- **TASK REQUIREMENTS**: Every entry must be repeated exactly. Exclude all pictures.

- **THE INPUT**:

= Beginning of Section =

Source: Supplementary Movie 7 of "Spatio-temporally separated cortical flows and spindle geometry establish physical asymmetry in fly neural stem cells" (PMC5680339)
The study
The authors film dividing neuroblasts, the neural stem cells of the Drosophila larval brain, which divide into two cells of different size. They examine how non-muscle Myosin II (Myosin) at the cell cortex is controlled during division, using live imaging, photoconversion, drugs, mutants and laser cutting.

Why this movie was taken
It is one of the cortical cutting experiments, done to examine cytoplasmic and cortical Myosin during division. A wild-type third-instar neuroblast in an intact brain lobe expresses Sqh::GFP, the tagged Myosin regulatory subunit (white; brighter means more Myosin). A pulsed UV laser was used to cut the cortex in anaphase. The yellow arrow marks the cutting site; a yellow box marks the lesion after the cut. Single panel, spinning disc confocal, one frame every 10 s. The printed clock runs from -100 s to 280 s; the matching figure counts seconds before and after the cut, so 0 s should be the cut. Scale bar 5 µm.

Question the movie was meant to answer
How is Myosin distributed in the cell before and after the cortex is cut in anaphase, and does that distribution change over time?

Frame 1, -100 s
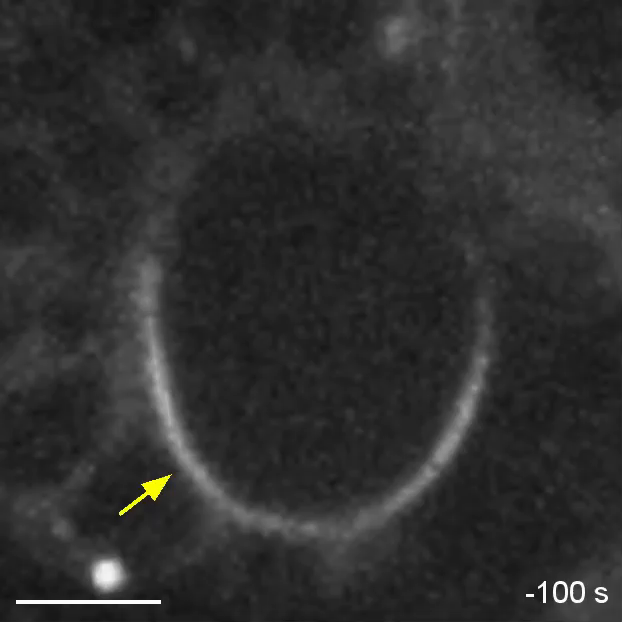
This larval neuroblast is dividing asymmetrically: it keeps a large apical self and buds off a small basal ganglion mother cell. Beneath its membrane lies an actin cortex on which Myosin II pulls, setting tension and stiffness, while a second pool of Myosin sits in the cytoplasm. In neuroblasts generally, Myosin is spread around the cortex in metaphase. It leaves the apical cortex at anaphase onset and the basal cortex about a minute later, and gathers at a basally shifted furrow. Apical cortex thus relaxes and expands first, helping to make the daughters unequal. Cutting the cortex will sever this contractile network locally and test how cortical and cytoplasmic Myosin respond.

The cell already appears to be in early anaphase, 100 s before the cut. Sqh::GFP forms a continuous band around one pole and up both flanks, but is almost absent from the opposite pole, which I take to be apical because it has lost Myosin first. The cell is slightly elongated, about 14 by 12 µm, with no furrow, so constriction has not begun. Its cytoplasm is uniformly dim, showing no local Myosin accumulation there. The planned cut site lies on the still Myosin-rich, probably basolateral, cortex, which is smooth and intact.

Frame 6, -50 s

= End of Section =

- **RESULT OF THE EXERCISE**:
Source: Supplementary Movie 7 of "Spatio-temporally separated cortical flows and spindle geometry establish physical asymmetry in fly neural stem cells" (PMC5680339)
The study
The authors film dividing neuroblasts, the neural stem cells of the Drosophila larval brain, which divide into two cells of different size. They examine how non-muscle Myosin II (Myosin) at the cell cortex is controlled during division, using live imaging, photoconversion, drugs, mutants and laser cutting.

Why this movie was taken
It is one of the cortical cutting experiments, done to examine cytoplasmic and cortical Myosin during division. A wild-type third-instar neuroblast in an intact brain lobe expresses Sqh::GFP, the tagged Myosin regulatory subunit (white; brighter means more Myosin). A pulsed UV laser was used to cut the cortex in anaphase. The yellow arrow marks the cutting site; a yellow box marks the lesion after the cut. Single panel, spinning disc confocal, one frame every 10 s. The printed clock runs from -100 s to 280 s; the matching figure counts seconds before and after the cut, so 0 s should be the cut. Scale bar 5 µm.

Question the movie was meant to answer
How is Myosin distributed in the cell before and after the cortex is cut in anaphase, and does that distribution change over time?

Frame 1, -100 s
This larval neuroblast is dividing asymmetrically: it keeps a large apical self and buds off a small basal ganglion mother cell. Beneath its membrane lies an actin cortex on which Myosin II pulls, setting tension and stiffness, while a second pool of Myosin sits in the cytoplasm. In neuroblasts generally, Myosin is spread around the cortex in metaphase. It leaves the apical cortex at anaphase onset and the basal cortex about a minute later, and gathers at a basally shifted furrow. Apical cortex thus relaxes and expands first, helping to make the daughters unequal. Cutting the cortex will sever this contractile network locally and test how cortical and cytoplasmic Myosin respond.

The cell already appears to be in early anaphase, 100 s before the cut. Sqh::GFP forms a continuous band around one pole and up both flanks, but is almost absent from the opposite pole, which I take to be apical because it has lost Myosin first. The cell is slightly elongated, about 14 by 12 µm, with no furrow, so constriction has not begun. Its cytoplasm is uniformly dim, showing no local Myosin accumulation there. The planned cut site lies on the still Myosin-rich, probably basolateral, cortex, which is smooth and intact.

Frame 6, -50 s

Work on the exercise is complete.